Я не знаю, алкоголизм ли это, или просто необузданность желаний. Нарколог сказал: формирующаяся патологическая зависимость от алкоголя. Ну, еще только "формирующаяся"...
Железным шагом я прошествовал к ларьку. У ларька была небольшая очередь. У других ларьков тоже. Так, это ничего. Очередь быстро кончится. Мне представилось, что череп у меня с навинчивающейся крышкой. Как бы сейчас мне хотелось ее отвинтить! Чтобы хоть немножко подышали мозги. Душу бы размягчить... Чтоб отмякла, отмокла... Пошел мелкий снежок, или он все время шел, а я только сейчас его заметил. Я подставил снегу свою горячую голову. Стало немного легче.
Что-то все стоим, стоим.
Что ж очередь не идет совсем, мать ее так?! Заснула она там, что ли?!
Наконец я у самого окошечка.

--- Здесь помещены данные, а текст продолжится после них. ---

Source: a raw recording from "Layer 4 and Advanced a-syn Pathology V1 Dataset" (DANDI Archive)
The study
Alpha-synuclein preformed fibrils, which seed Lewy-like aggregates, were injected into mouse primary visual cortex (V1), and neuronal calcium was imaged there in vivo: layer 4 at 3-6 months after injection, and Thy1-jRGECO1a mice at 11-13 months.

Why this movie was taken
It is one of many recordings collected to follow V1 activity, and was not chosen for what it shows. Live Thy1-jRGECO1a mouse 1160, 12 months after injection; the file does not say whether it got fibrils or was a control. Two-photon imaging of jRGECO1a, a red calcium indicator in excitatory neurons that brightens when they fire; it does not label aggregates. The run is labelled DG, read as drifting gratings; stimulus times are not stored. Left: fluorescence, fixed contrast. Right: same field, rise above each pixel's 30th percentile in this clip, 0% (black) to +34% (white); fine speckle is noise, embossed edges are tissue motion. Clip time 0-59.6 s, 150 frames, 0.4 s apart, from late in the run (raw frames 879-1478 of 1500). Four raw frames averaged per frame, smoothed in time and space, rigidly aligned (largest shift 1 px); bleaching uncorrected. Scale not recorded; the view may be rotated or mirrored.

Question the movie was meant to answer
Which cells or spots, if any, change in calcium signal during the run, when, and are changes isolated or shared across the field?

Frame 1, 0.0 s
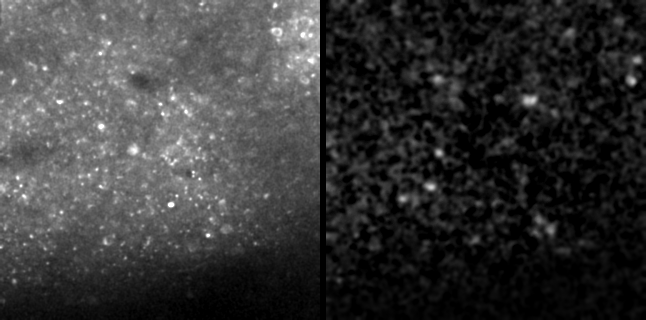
Excitatory neurons of mouse visual cortex fill this field, their cell bodies set in a neuropil of dendrites and axons. When a neuron fires, calcium enters through voltage-gated channels and binds jRGECO1a, which brightens within tens of milliseconds. In other Thy1-jRGECO1a mice the signal falls by half about 0.1-0.2 s after the last response to a grating [PMC6181368], so a rise lasting a second or more implies continued firing or slow calcium clearance. In V1, drifting gratings normally drive cells tuned to their orientation and direction, so responses should be selective. The wider study asks whether seeded alpha-synuclein pathology alters such activity, but this mouse's treatment is unknown and aggregates are unlabelled.

A few neurons appear as rings, clearest in the cluster at one corner, because the indicator carries a nuclear export signal and stays out of the nucleus. The many compact bright puncta may be neurites in cross-section or indicator stored in lysosomes, which is known for this line [PMC6181368]; age pigment could add to them. Dark patches are probably vessels or their shadows.

Activity is now sparse: a handful of separate spots stand above their own baseline, including ones at the ringed cluster and at a faint round cell near the dim margin, with no strong field-wide rise. The brightest bodies in the fluorescence view show no matching rise, so their brightness reflects indicator content or resting signal rather than firing now.

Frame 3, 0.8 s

Теперь я хозяин положения.
- Две девятки, пожалуйста, - негромко, с достоинством говорю я.
Она переспрашивает.
- Две девятки, пожалуйста, - уже громче повторяю я, все так же, с достоинством, хотя говорить, повысив голос и одновременно с достоинством, не так-то легко.
А внутри меня: давай пива скорее, мать твою! Не видишь, что ли, что творится с человеком, муха сонная?!
Девятка дрянная вещь. Но крепкая и дешевая.
В руках у меня две открытые бутылки. Я стою в межларечном пространстве. Хотел стать как можно дальше от людской толкотни, но не пускают наваленные друг на друга картонные коробки. На душе торжественно, как будто я стою на пьедестале почета и под звуки государственного гимна сейчас на меня навесят золотую медаль. И еще я чувствовал, что сегодня буду пить сколько мне угодно. Сегодня - мой день!
Ну, с богом!
Судорожно сжималось горло, пресекалось дыхание, мешая глотать.
Ну все, пошла расслабуха. Я наконец дышу, мои мозги дышат. Я все больше и больше тонул в блаженстве, даже с одной бутылки.